** About this exercise **
Output the data below exactly, without images.

[Collected data entries]
^^^^^^^^
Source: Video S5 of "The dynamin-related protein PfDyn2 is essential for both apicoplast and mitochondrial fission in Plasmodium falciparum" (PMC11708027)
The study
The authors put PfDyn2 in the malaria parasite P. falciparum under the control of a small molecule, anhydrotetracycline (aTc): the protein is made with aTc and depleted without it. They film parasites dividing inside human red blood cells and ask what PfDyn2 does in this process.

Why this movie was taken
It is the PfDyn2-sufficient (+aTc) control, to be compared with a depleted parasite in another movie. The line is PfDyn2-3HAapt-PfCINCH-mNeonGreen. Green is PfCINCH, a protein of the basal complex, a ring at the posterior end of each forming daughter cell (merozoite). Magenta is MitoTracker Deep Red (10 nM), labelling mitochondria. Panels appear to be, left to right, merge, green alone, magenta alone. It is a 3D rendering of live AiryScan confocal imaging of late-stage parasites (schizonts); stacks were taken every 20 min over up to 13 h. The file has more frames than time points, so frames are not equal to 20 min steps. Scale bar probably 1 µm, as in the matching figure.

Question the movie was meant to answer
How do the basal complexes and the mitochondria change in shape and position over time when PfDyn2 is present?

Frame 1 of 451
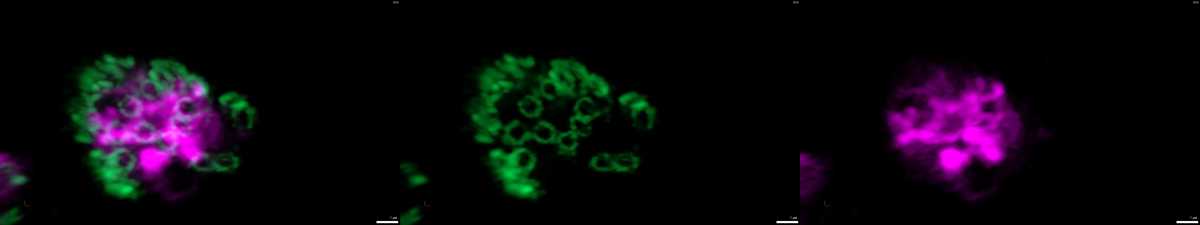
This schizont is partway through segmentation, the step in which one multinucleate parasite inside a red blood cell is cut into many merozoites at once. Each daughter is built beneath its own inner membrane complex, with a basal complex at the growing edge. From other work, this ring starts small near the apical end, widens as it moves rearward, then narrows as the daughter closes off. Each merozoite must also receive a mitochondrion and an apicoplast. The parasite's single mitochondrion branches during schizogony and divides only late, so its fission must be coordinated with ring closure. Dynamins constrict membranes, making PfDyn2 a candidate for that cut; here it is present, so this is the reference sequence.

PfCINCH marks many separate basal complexes, seen as open rings face-on and short bars edge-on around the periphery. Many are roughly 1 µm across if the scale bar is 1 µm, so these daughters are well past initiation but still open behind. MitoTracker, which accumulates in energized mitochondria, shows a lobed, apparently connected mass among and beneath the rings, consistent with a branched mitochondrion not yet parcelled out, although resolution could hide small gaps. A few rings lie to one side with little mitochondrial signal; whether they belong to this schizont is unclear.

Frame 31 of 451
^^^^^^^^
** Finished exercise **
Source: Video S5 of "The dynamin-related protein PfDyn2 is essential for both apicoplast and mitochondrial fission in Plasmodium falciparum" (PMC11708027)
The study
The authors put PfDyn2 in the malaria parasite P. falciparum under the control of a small molecule, anhydrotetracycline (aTc): the protein is made with aTc and depleted without it. They film parasites dividing inside human red blood cells and ask what PfDyn2 does in this process.

Why this movie was taken
It is the PfDyn2-sufficient (+aTc) control, to be compared with a depleted parasite in another movie. The line is PfDyn2-3HAapt-PfCINCH-mNeonGreen. Green is PfCINCH, a protein of the basal complex, a ring at the posterior end of each forming daughter cell (merozoite). Magenta is MitoTracker Deep Red (10 nM), labelling mitochondria. Panels appear to be, left to right, merge, green alone, magenta alone. It is a 3D rendering of live AiryScan confocal imaging of late-stage parasites (schizonts); stacks were taken every 20 min over up to 13 h. The file has more frames than time points, so frames are not equal to 20 min steps. Scale bar probably 1 µm, as in the matching figure.

Question the movie was meant to answer
How do the basal complexes and the mitochondria change in shape and position over time when PfDyn2 is present?

Frame 1 of 451
This schizont is partway through segmentation, the step in which one multinucleate parasite inside a red blood cell is cut into many merozoites at once. Each daughter is built beneath its own inner membrane complex, with a basal complex at the growing edge. From other work, this ring starts small near the apical end, widens as it moves rearward, then narrows as the daughter closes off. Each merozoite must also receive a mitochondrion and an apicoplast. The parasite's single mitochondrion branches during schizogony and divides only late, so its fission must be coordinated with ring closure. Dynamins constrict membranes, making PfDyn2 a candidate for that cut; here it is present, so this is the reference sequence.

PfCINCH marks many separate basal complexes, seen as open rings face-on and short bars edge-on around the periphery. Many are roughly 1 µm across if the scale bar is 1 µm, so these daughters are well past initiation but still open behind. MitoTracker, which accumulates in energized mitochondria, shows a lobed, apparently connected mass among and beneath the rings, consistent with a branched mitochondrion not yet parcelled out, although resolution could hide small gaps. A few rings lie to one side with little mitochondrial signal; whether they belong to this schizont is unclear.

Frame 31 of 451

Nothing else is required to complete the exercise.